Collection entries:

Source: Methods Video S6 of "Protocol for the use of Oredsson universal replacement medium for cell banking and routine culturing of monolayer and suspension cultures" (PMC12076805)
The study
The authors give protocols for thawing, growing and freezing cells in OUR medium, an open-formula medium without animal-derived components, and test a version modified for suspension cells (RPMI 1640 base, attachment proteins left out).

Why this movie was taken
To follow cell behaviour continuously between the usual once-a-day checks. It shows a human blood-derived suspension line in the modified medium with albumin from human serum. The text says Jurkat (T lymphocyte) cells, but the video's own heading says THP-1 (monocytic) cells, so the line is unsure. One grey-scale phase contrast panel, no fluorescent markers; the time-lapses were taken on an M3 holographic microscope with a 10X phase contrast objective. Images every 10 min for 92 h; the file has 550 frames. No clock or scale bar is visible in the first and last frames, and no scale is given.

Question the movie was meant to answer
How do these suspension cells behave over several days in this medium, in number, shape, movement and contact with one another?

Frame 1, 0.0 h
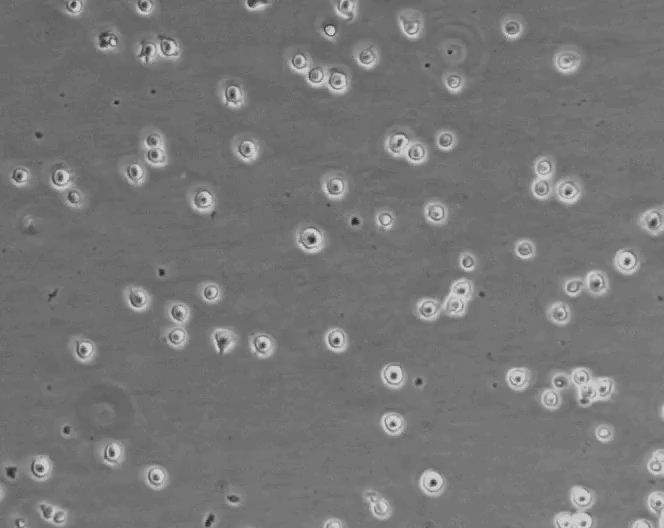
These are human leukaemia cells grown in suspension, either Jurkat T lymphocytes or THP-1 monocytes, since the source's text and heading disagree. Both lines descend from blood cells that do not need to anchor to a surface to survive or divide. In culture they settle loosely under gravity, stay round because cortical actomyosin tension is not opposed by spread adhesions, and typically double in one to two days. The modified medium leaves out attachment proteins and supplies human serum albumin, which carries lipids and buffers the cells. The experiment therefore asks whether this is enough to sustain division and viability, and whether the cells stay free, crawl or clump.

At the start the population is sparse, with roughly 70 to 80 cells and ample free space. Most are round with bright phase halos, as expected of intact, thick, unspread cells. Their differing sizes probably reflect cell-cycle stage and perhaps health. A few are pointed or wedge-shaped, including one among the single cells left of centre, so some may be polarising or touching the substrate. Pairs and small groups could be recent sisters or cells that settled together; one frame cannot say which. The small dark bodies without halos are probably dead-cell remnants or debris.

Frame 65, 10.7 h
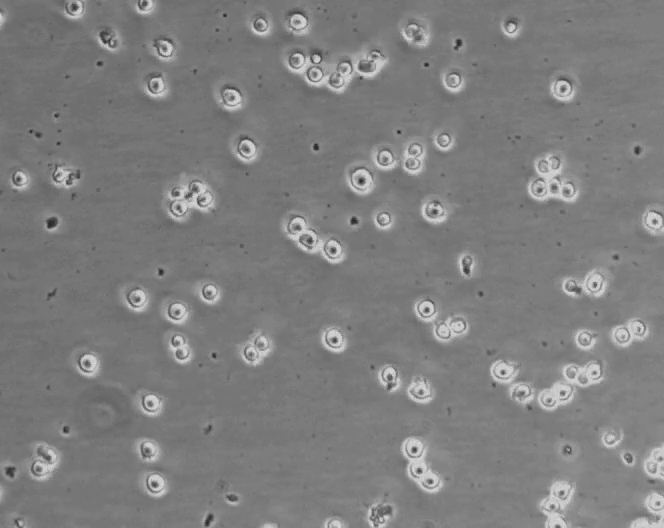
The culture is proliferating, slowly so far, while a minority of its cells die. Several large round cells each give way to a touching pair of smaller cells. The big cell just left of centre does so by 3.2 h, a single below it to the left by 6.9 h and another near the lower left corner by 7.9 h, and two members of the trio at the right between about 9 and 11 h. This fits growth, mitosis and cytokinesis, so at least some of the early pairs and small groups are probably sisters that have not drifted apart, not cells that sought each other out.

Loss partly offsets this gain. A cell at the lower edge breaks into a granular cluster by 8.2 h, and a small cell at the far left does the same by 9.1 h while the intact cell beside it survives. Blebbing and fragmentation suggest apoptosis, though no death marker confirms it. The total rises only modestly, to somewhere in the eighties.

Many single cells barely move in 10 h. The wedge-shaped cell instead travels about two diameters in the first two hours, changing outline repeatedly while its neighbours hold position, which favours active crawling over drift. Most cells stay round and unspread.

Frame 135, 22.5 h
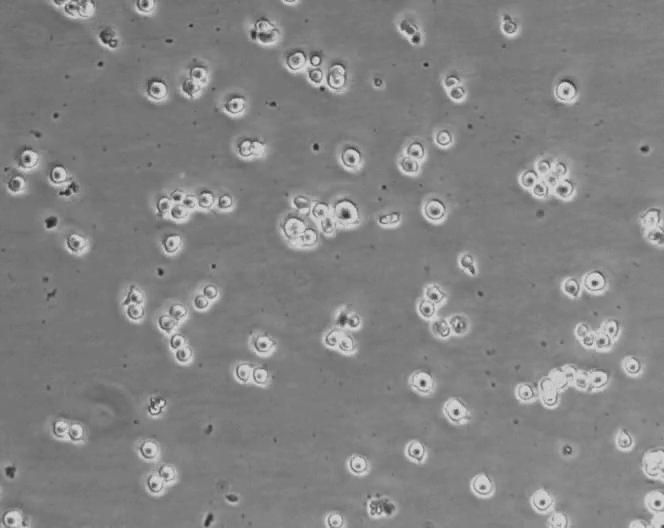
Proliferation now clearly outpaces death, and the cells are starting to gather into clusters. Large single cells left of and near the centre elongate and resolve into pairs of smaller cells, mostly between about 14 and 20 h, lifting the total to roughly a hundred. Many new sisters stay in contact for hours.

Kinship explains only part of the grouping. Near the centre, a very large cell and several neighbours come together, and at lower right separate small groups merge by 20.5 h, then rearrange into a chain by 22.5 h. Such reshuffling suggests loose, reversible adhesion, possibly integrin-mediated, though settling and drift could also bring cells together.

Some cells have active cortices: a small one right of centre rounds up, then extends a tail in changing directions while staying nearly in place, resembling a uropod. This favours cytoskeletal activity over drift alone.

Death continues: an intact cell at lower left turns granular and fragments after 18.6 h, consistent with apoptosis.

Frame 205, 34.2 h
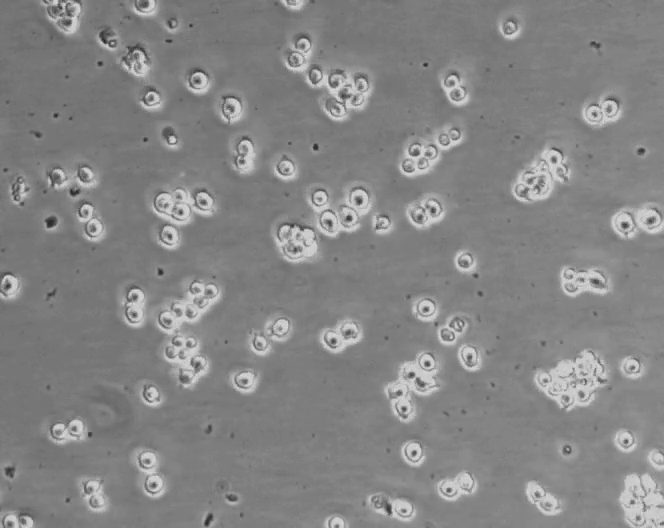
Division continues and cell contacts strengthen locally, so the culture is becoming a mix of compact clusters, pairs and singles. The large single cell at upper right divides by 24.5 h, one right of centre by 26.4 h, and the very large cell in the central group becomes two touching cells by 30.1 h, so it was capable of division. The first two sister pairs are still together at 34.2 h, the upper-right one having moved as a unit. The total is perhaps 130, roughly one and a half times the starting number, though overlap and edge crossings make it approximate.

At lower right the chain gathers neighbours, loosens into a flat sheet by 28.4 h, partly splits, then packs into a thick aggregate. The central group separates, rejoins and separates again, leaving one tight knot beside looser cells. Such exchange supports reversible adhesion; in other leukocytes beta-2 integrins such as LFA-1, binding ICAMs, mediate homotypic adhesion (PMC10886500), but nothing here identifies the molecules.

The small tailed cell right of centre keeps reshaping in place, then rounds up without dividing. A far-left cell turns granular between 28.4 and 30.4 h and fragments, probably another apoptosis.

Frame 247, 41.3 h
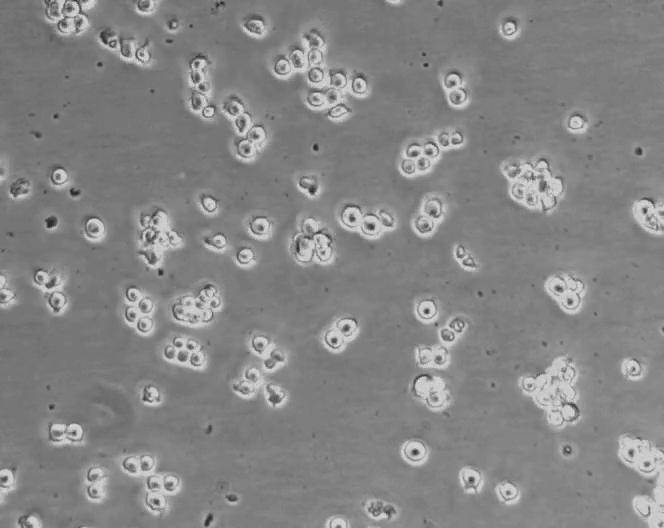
The culture is still expanding by division, while the daughters stay able to separate, crawl and regroup. At left, a stable touching pair becomes four smaller cells between 40.1 and 41.3 h. Its members probably divided almost together, as sisters born at the same time often do. The oval single left of the central knot yields two small cells by 38.9 h; they turn pointed and appear to move apart. Early sister contact is therefore not permanent.

Tapered, changing outlines suggest cortical polarity and motility, though drift may contribute. Clusters exchange members within about an hour: the central knot joins neighbouring cells by 36.6 h, releases some by 37.8 h and is smaller by 41.3 h. The upper-right sister pair probably entered the neighbouring cluster by 36.6 h. This again favours weak, renewable adhesion over fixed junctions.

The compact group of four cells right of centre, with a small pair beside it, hardly moves or divides, so motility and cycling vary between cells. Granular remains persist at the lower edge, while the intact cell that had rested against them moves off after 38 h, still round and bright, so it left and did not die there.

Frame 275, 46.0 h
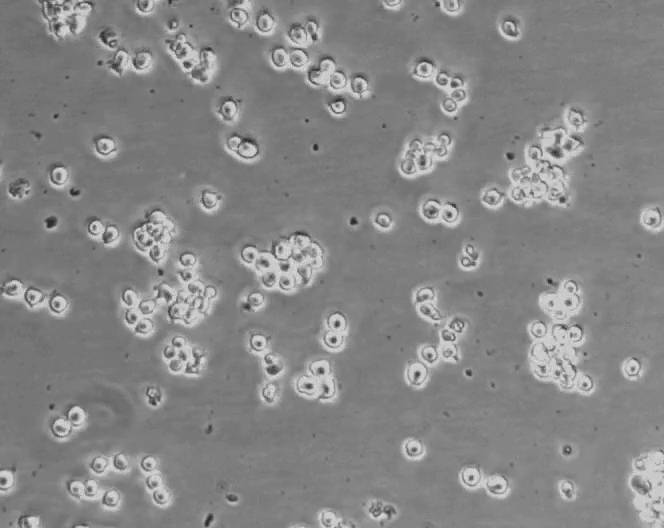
Division continues, but this interval is dominated by groups travelling and fusing, with cells still able to leave them. The large single left of centre stays undivided while smaller cells gather beside it and it moves up to the central knot by about 42.1 h. The one right of centre divides between 42.8 and 43.6 h, and its daughters soon become pointed while staying in contact, so polarity returns quickly after cytokinesis.

The central knot fuses with the trio beside it by 42.8 h, sheds one small cell, then shifts as a unit and takes in more neighbours. A small group enters at the right edge around 44.5 h and reaches the upper-right cluster by 46.0 h, moving several cell diameters. Because singles nearby stay put, bulk flow alone is an unlikely cause; crawling cells probably pull attached partners along, though local drift remains possible.

The adjacent small pair closes up against the compact group of four by 44.0 h, and the group holds more, smaller cells by 45.2 h, so at least one member probably divided in place. At lower left, the rounded remnant of the cell that fragmented at about 20 h shrinks and darkens after 42.6 h. It has stayed in place for over 20 h, so this is probably late breakdown of a dead cell and not a new death.

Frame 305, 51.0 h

TO DO: Filter the records above down to the lines containing "apart".

ANSWER SECTION:
The culture is proliferating, slowly so far, while a minority of its cells die. Several large round cells each give way to a touching pair of smaller cells. The big cell just left of centre does so by 3.2 h, a single below it to the left by 6.9 h and another near the lower left corner by 7.9 h, and two members of the trio at the right between about 9 and 11 h. This fits growth, mitosis and cytokinesis, so at least some of the early pairs and small groups are probably sisters that have not drifted apart, not cells that sought each other out.
The culture is still expanding by division, while the daughters stay able to separate, crawl and regroup. At left, a stable touching pair becomes four smaller cells between 40.1 and 41.3 h. Its members probably divided almost together, as sisters born at the same time often do. The oval single left of the central knot yields two small cells by 38.9 h; they turn pointed and appear to move apart. Early sister contact is therefore not permanent.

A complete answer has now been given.